● **Work required**
Where the word "cholesterol" occurs in a line of the data, return the whole line.

● **Data to examine**

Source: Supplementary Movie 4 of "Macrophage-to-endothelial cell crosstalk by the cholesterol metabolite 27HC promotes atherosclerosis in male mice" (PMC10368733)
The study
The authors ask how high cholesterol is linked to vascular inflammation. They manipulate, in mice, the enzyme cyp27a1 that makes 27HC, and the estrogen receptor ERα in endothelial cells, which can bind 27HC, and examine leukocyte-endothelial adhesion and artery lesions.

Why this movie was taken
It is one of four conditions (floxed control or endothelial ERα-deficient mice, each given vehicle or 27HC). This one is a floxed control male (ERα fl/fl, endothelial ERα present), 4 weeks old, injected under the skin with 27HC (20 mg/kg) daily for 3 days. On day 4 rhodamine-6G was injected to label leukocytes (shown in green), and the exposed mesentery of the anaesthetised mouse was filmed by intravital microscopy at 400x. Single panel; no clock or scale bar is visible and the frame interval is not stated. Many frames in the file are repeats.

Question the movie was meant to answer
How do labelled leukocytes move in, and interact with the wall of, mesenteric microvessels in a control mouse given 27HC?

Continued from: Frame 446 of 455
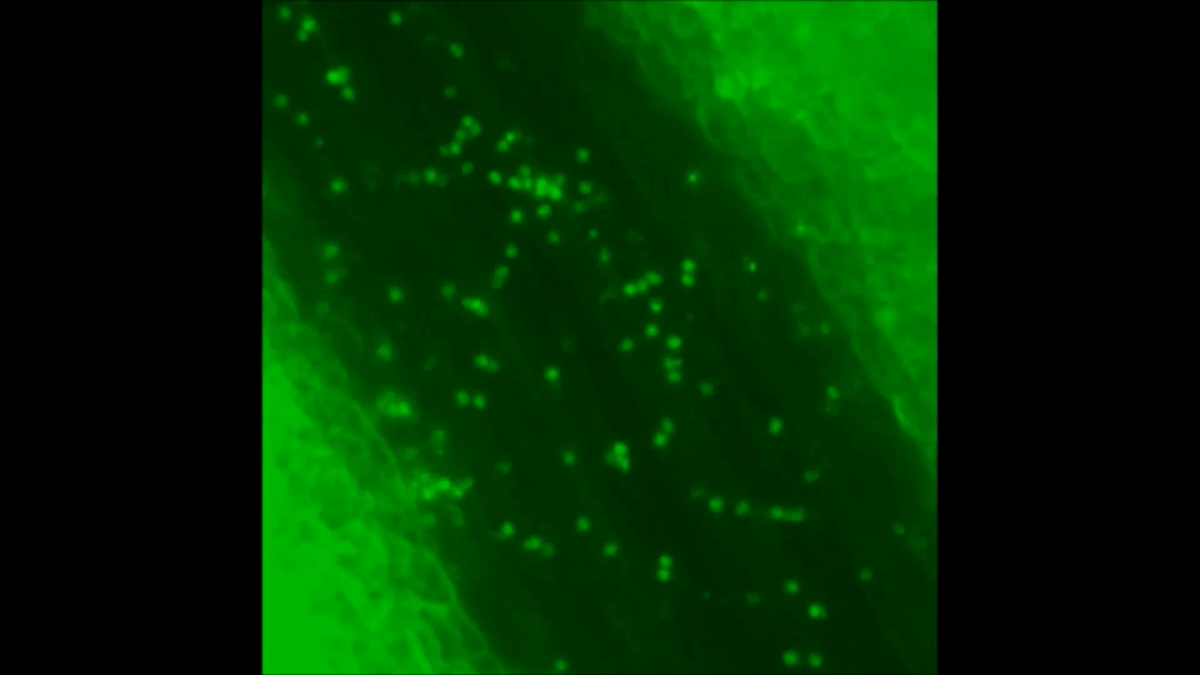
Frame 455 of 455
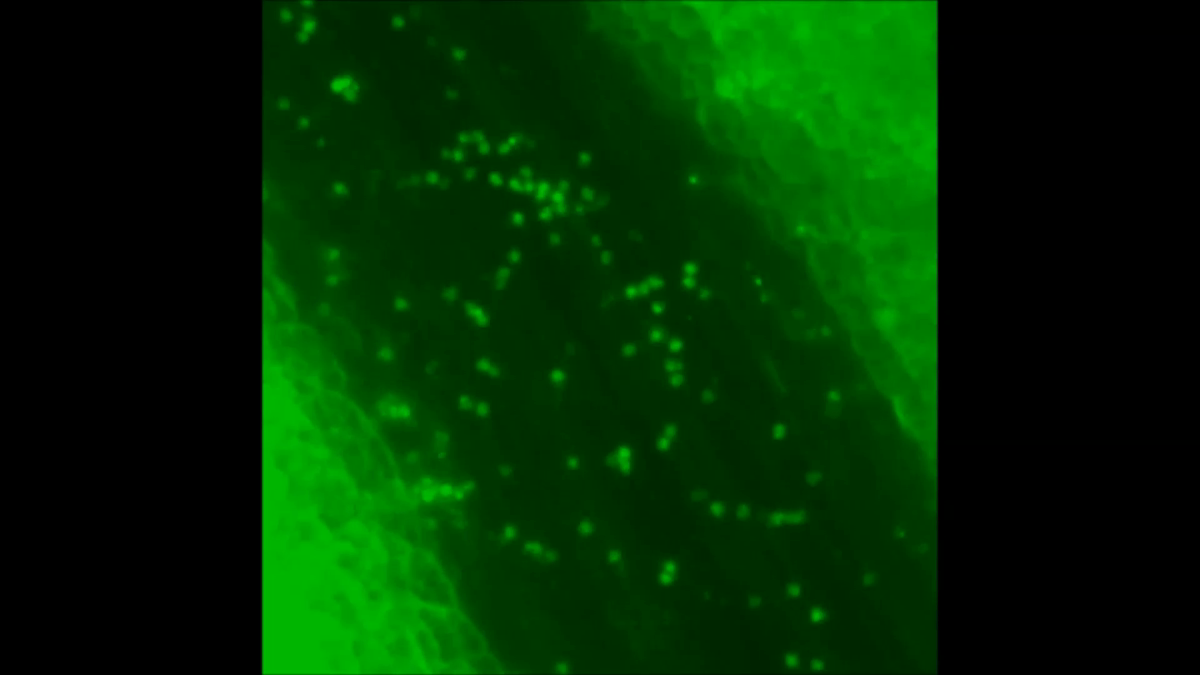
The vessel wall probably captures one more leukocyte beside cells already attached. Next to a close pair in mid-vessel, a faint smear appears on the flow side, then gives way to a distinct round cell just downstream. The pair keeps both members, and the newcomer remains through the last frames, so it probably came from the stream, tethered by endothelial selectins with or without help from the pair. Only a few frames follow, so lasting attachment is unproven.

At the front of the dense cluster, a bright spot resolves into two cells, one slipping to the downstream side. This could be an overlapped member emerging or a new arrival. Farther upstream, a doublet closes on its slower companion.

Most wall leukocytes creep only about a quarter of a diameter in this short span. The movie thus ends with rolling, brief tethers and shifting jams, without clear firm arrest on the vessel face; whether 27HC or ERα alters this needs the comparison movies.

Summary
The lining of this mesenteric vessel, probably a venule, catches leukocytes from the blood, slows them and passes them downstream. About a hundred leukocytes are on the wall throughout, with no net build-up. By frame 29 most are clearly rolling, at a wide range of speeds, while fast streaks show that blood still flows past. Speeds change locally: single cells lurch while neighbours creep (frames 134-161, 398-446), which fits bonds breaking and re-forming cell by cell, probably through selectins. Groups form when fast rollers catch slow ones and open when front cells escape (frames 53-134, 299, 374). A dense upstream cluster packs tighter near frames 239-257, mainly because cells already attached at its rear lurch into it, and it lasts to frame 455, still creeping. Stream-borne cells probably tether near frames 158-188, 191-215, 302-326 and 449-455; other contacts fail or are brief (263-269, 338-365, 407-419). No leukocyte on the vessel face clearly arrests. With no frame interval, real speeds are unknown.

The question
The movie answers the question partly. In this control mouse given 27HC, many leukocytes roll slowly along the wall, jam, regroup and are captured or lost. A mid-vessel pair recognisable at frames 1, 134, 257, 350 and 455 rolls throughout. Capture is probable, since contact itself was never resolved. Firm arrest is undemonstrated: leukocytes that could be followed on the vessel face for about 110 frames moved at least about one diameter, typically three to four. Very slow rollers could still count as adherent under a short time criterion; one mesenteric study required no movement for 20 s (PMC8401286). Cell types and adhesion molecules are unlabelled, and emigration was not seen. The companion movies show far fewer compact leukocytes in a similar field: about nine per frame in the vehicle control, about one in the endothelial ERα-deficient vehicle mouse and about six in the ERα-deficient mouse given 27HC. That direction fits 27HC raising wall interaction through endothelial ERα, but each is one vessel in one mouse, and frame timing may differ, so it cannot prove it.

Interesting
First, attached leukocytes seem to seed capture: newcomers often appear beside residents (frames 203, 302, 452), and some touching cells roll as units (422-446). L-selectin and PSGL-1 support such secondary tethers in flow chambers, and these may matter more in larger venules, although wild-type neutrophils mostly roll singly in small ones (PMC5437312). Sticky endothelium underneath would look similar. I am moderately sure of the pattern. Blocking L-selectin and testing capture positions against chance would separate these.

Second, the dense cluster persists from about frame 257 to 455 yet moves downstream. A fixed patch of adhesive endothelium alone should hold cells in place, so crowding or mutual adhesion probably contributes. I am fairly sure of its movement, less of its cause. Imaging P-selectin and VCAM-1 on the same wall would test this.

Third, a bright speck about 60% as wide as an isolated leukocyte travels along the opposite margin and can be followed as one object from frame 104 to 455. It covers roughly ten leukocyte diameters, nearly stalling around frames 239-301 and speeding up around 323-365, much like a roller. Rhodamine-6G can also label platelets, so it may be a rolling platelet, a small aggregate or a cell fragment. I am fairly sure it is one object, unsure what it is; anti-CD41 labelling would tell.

● **Exercise response**
Source: Supplementary Movie 4 of "Macrophage-to-endothelial cell crosstalk by the cholesterol metabolite 27HC promotes atherosclerosis in male mice" (PMC10368733)
The authors ask how high cholesterol is linked to vascular inflammation. They manipulate, in mice, the enzyme cyp27a1 that makes 27HC, and the estrogen receptor ERα in endothelial cells, which can bind 27HC, and examine leukocyte-endothelial adhesion and artery lesions.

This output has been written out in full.